Originally Published: March 4, 2005 7:10 a.m.
PRESCOTT – Some members of the local legal community seem to embrace the latest U.S. Supreme Court ruling to bar capital punishment for defendants who were younger than 18 at the time they committed first-degree murder.
The 5-to-4 decision in Roper v. Simmons affects five Arizona defendants who received death sentences and currently are awaiting state or federal appellate action, according to an Arizona Attorney General's Office press release.
Interim Yavapai County Public Defender Janet Lincoln, who has a background in juvenile law, said she is thrilled with the decision and she considers it a step in the right direction.
She said a significant amount of information is now coming in about the human brain suggesting that the last portion of the brain to develop is the frontal lobe, which is the area that calls for judgment, and that it is still developing into one's early 20s.
Youths "do not have very good judgment as teenagers," she said. "I think it is much more humane (not to execute such convicted killers). As a society we have to look at these types of issues."
Lincoln said youths who commit first-degree murder are dangerous and they deserve punishment, but "I certainly do not think that killing them is an appropriate answer."
She said whether someone commits a crime a day before or after his or her 18th birthday may be a two-day difference, but a cut-off date must exist.
"This (the ruling) gives us a clear line," she said. "If they are 18 and they murder someone, that could be a capital murder case.
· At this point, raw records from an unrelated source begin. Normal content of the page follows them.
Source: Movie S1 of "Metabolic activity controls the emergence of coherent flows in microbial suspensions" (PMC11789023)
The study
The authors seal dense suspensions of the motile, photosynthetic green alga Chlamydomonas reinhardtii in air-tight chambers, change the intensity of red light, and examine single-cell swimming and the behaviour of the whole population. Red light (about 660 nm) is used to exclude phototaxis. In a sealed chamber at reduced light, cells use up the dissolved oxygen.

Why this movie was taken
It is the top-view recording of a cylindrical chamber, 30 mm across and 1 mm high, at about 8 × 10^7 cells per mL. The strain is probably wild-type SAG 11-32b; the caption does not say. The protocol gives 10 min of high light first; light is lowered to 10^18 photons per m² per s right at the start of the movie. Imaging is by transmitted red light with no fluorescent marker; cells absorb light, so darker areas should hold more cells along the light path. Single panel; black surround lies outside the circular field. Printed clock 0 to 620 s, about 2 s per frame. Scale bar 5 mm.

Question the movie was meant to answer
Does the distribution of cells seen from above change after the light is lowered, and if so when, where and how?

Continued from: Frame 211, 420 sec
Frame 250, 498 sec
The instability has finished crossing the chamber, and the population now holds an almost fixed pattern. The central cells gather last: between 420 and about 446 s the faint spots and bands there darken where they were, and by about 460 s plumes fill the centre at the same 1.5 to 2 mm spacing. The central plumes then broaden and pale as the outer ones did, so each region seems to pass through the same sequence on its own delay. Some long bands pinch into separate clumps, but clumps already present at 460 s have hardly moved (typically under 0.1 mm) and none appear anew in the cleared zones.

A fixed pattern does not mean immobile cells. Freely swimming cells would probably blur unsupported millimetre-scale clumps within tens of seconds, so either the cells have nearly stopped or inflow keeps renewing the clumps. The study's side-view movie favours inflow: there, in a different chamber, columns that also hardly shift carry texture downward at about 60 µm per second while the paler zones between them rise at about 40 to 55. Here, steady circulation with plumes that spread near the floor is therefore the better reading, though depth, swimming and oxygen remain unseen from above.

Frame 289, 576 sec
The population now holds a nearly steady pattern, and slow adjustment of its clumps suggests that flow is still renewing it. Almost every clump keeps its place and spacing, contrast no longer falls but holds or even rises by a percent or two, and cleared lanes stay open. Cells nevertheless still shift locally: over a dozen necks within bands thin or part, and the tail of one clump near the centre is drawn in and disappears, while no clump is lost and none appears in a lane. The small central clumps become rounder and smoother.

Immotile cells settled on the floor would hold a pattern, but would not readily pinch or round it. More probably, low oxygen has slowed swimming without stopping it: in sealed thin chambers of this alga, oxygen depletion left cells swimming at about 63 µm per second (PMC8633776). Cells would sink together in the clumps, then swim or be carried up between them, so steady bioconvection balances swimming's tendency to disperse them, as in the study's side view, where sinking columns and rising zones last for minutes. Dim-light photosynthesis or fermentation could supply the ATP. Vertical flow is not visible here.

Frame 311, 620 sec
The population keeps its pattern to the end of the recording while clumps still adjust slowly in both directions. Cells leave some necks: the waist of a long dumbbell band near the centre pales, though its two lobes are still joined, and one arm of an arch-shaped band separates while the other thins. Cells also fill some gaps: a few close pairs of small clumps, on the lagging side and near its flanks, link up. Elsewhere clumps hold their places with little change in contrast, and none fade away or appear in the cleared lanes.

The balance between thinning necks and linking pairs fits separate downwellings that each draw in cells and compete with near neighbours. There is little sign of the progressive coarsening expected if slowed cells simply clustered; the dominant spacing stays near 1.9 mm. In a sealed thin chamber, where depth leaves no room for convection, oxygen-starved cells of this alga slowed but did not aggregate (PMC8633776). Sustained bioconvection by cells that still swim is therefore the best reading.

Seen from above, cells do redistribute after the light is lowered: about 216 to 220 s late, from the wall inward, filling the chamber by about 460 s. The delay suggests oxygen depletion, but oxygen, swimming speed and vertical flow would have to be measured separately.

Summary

If they are younger than 18, it cannot be a capital murder case."
Yavapai County Superior Court Judge Pro Tem Ralph Hess said the decision will affect any juvenile cases in the future that come before any judicial officer in Yavapai County. No juvenile has received the death penalty in this county since justices reinstated capital punishment in 1976.
"The Supreme Court is giving us guidance with respect to sentencing restriction in those types of cases," he said.
Hess said justices ruled based on the 8th and 14th Amendments. He said although these amendments existed for more than 200 years "the law is dynamic and as the cases come before the U.S. Supreme Court, it makes decisions."
"It becomes the law of the land," he said. "They look at what is presented to them on a given case and then they render the decision based on the rationale that they set forth in the opinion."
Deputy Yavapai County Attorney Mark Ainley said, "It doesn't upset me one way or the other."
He said he needs to read the opinion to be able to comment any further.
Deputy Yavapai County Attorney Dennis McGrane said Tuesday that he has a tendency to side with the justices that joined in the dissenting opinion – Sandra Day O'Connor, Antonin Scalia, William Rehnquist and Clarence Thomas.
"I would like to know what was their reasoning," he said, referring to the five justices who joined in the majority opinion.
McGrane said clearly a line should exist when it is appropriate to punish a minor with death. However, courts should decide it on a case-by-case basis, he said, asking what the difference is between a person who committed a crime one day before his or her 18th birthday and an adult who murdered someone a day after his or her 18th birthday.
In addition, he said, a previous sentencing change allowed a jury to determine whether a minor should die for committing first-degree murder. But the latest decision abolishes that right.
"Twelve people of this community can make an informed decision," he said.
Defense Attorney John Sears said the Supreme Court continues to shrink the scope of the death penalty.
"It throws out an Arizona law," he said, adding that the highest court in the land previously outlawed executions for those who were 15 or younger when they committed their crimes.
He said justices went even further and banned executions of the mentally retarded.
Sears said justices look at the cases to determine where society is on a particular issue, and noted that age 18 is the line that society draws between childhood and adulthood. He said teenagers may not vote before their 18th birthday and to consume alcohol before their 21st birthday. Yet some states, including Arizona, lowered the age bar for the death penalty.
John Mabery, director of the Yavapai County Juvenile Probation Department, said, "I see it as a positive. I think that we should be taking a real hard look before we execute juveniles."
He said the decision should not have a major effect on the juvenile justice system because most juvenile offenders transfer into the adult prison system to serve their sentences.
"Any juveniles that would be on death row would be in the adult system," Mabery said.
Defense attorney Kenneth Ray said he doesn't believe the country will do away with the death penalty in his lifetime and that "I'm pleased if it is a step toward nullification of the death penalty."
Many nations worldwide have not only banned the execution of minors, but also of adults. The Associated Press reported, for example, that in recent years only a handful of countries put juvenile offenders to death including Iran, China, Pakistan and Saudi Arabia.
"We are satisfied at being backwards," Ray added, referring to capital punishment in this country.